Fourth, we must strengthen the resilience of digital payments – making the existing elevators safer. Oversight should ensure that critical infrastructures and providers maintain robust contingency plans, redundancy and strong cyber security. We should promote a diversity of payment options so that no single provider or technology becomes a single point of failure.
And we should foster offline‑capable solutions that can operate, at least for a time, without continuous connectivity. Failures can propagate quickly across borders; coordination and realistic stress testing are therefore essential. In this way, we reduce dependence on any one channel – including cash – while recognising cash as a unique resilience asset.

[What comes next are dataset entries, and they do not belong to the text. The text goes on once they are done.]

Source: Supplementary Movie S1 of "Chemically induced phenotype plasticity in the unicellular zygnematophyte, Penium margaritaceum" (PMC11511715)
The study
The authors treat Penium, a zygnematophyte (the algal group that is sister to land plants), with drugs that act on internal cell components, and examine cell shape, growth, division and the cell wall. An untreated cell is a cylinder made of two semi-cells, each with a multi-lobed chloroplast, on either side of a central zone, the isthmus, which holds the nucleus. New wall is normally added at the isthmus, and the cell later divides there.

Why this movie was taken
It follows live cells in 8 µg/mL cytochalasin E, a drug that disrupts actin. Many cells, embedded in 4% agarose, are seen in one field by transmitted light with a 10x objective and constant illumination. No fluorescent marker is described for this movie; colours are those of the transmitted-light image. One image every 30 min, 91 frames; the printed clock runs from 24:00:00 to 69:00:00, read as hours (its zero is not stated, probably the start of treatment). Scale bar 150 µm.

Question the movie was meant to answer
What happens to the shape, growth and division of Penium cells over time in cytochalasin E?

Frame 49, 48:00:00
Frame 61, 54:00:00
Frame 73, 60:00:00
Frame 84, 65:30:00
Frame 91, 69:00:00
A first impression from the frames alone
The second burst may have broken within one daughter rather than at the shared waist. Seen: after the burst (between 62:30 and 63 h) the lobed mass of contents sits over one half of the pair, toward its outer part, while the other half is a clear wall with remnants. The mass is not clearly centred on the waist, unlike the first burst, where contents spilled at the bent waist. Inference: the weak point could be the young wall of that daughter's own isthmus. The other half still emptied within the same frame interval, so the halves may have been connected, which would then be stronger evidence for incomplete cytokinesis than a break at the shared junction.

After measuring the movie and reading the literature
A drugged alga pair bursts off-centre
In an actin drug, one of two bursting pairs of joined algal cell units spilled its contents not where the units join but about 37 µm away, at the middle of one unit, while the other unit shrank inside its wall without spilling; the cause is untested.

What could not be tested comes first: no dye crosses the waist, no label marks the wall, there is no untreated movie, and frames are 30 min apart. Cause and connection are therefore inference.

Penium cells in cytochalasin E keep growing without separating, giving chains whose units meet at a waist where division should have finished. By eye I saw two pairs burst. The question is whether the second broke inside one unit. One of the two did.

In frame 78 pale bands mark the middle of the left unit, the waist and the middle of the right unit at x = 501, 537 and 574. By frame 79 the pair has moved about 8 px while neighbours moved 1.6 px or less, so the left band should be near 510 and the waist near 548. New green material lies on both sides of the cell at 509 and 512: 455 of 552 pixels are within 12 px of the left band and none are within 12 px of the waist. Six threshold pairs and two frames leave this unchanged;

Fifth, we should provide a clear strategic framework for the future of cash and payments. Uncertainty about the long‑term role of cash accelerates the downward spiral: if banks and merchants assume cash will soon disappear, they underinvest and the prediction fulfils itself.
Central banks can counter this by articulating a long‑term vision: cash will remain available and usable, and digital payments will be promoted, but not at the expense of inclusion and resilience. We should engage stakeholders through consultations, working groups and public communication to build a shared understanding of objectives and trade‑offs.
In Germany, the National Cash Forum brings together all key actors in the cash cycle. It provides a permanent platform for dialogue between the central bank, credit institutions, cash-in-transit companies, retailers and other stakeholders to address operational risks, costs and future challenges. Together, we signal clearly: cash remains an important part of our payment landscape.
Finally, our instruments – regulation, operations and communication – must be aligned with that strategy. Central banks should not be passive observers of the evolving cash landscape. We must actively steward a payment ecosystem that is efficient, inclusive and resilient.
This is the spirit of theEU’s Legal Tender of Cash Regulation: strengthening cash’s role as legal tender and taking concrete measures to safeguard access and acceptance. The regulation ensures that citizens have the right to pay with cash wherever they go, and safeguards its broad acceptance by businesses and public authorities. By doing so, it protects the freedom of choice in payments and upholds financial inclusion for all members of society.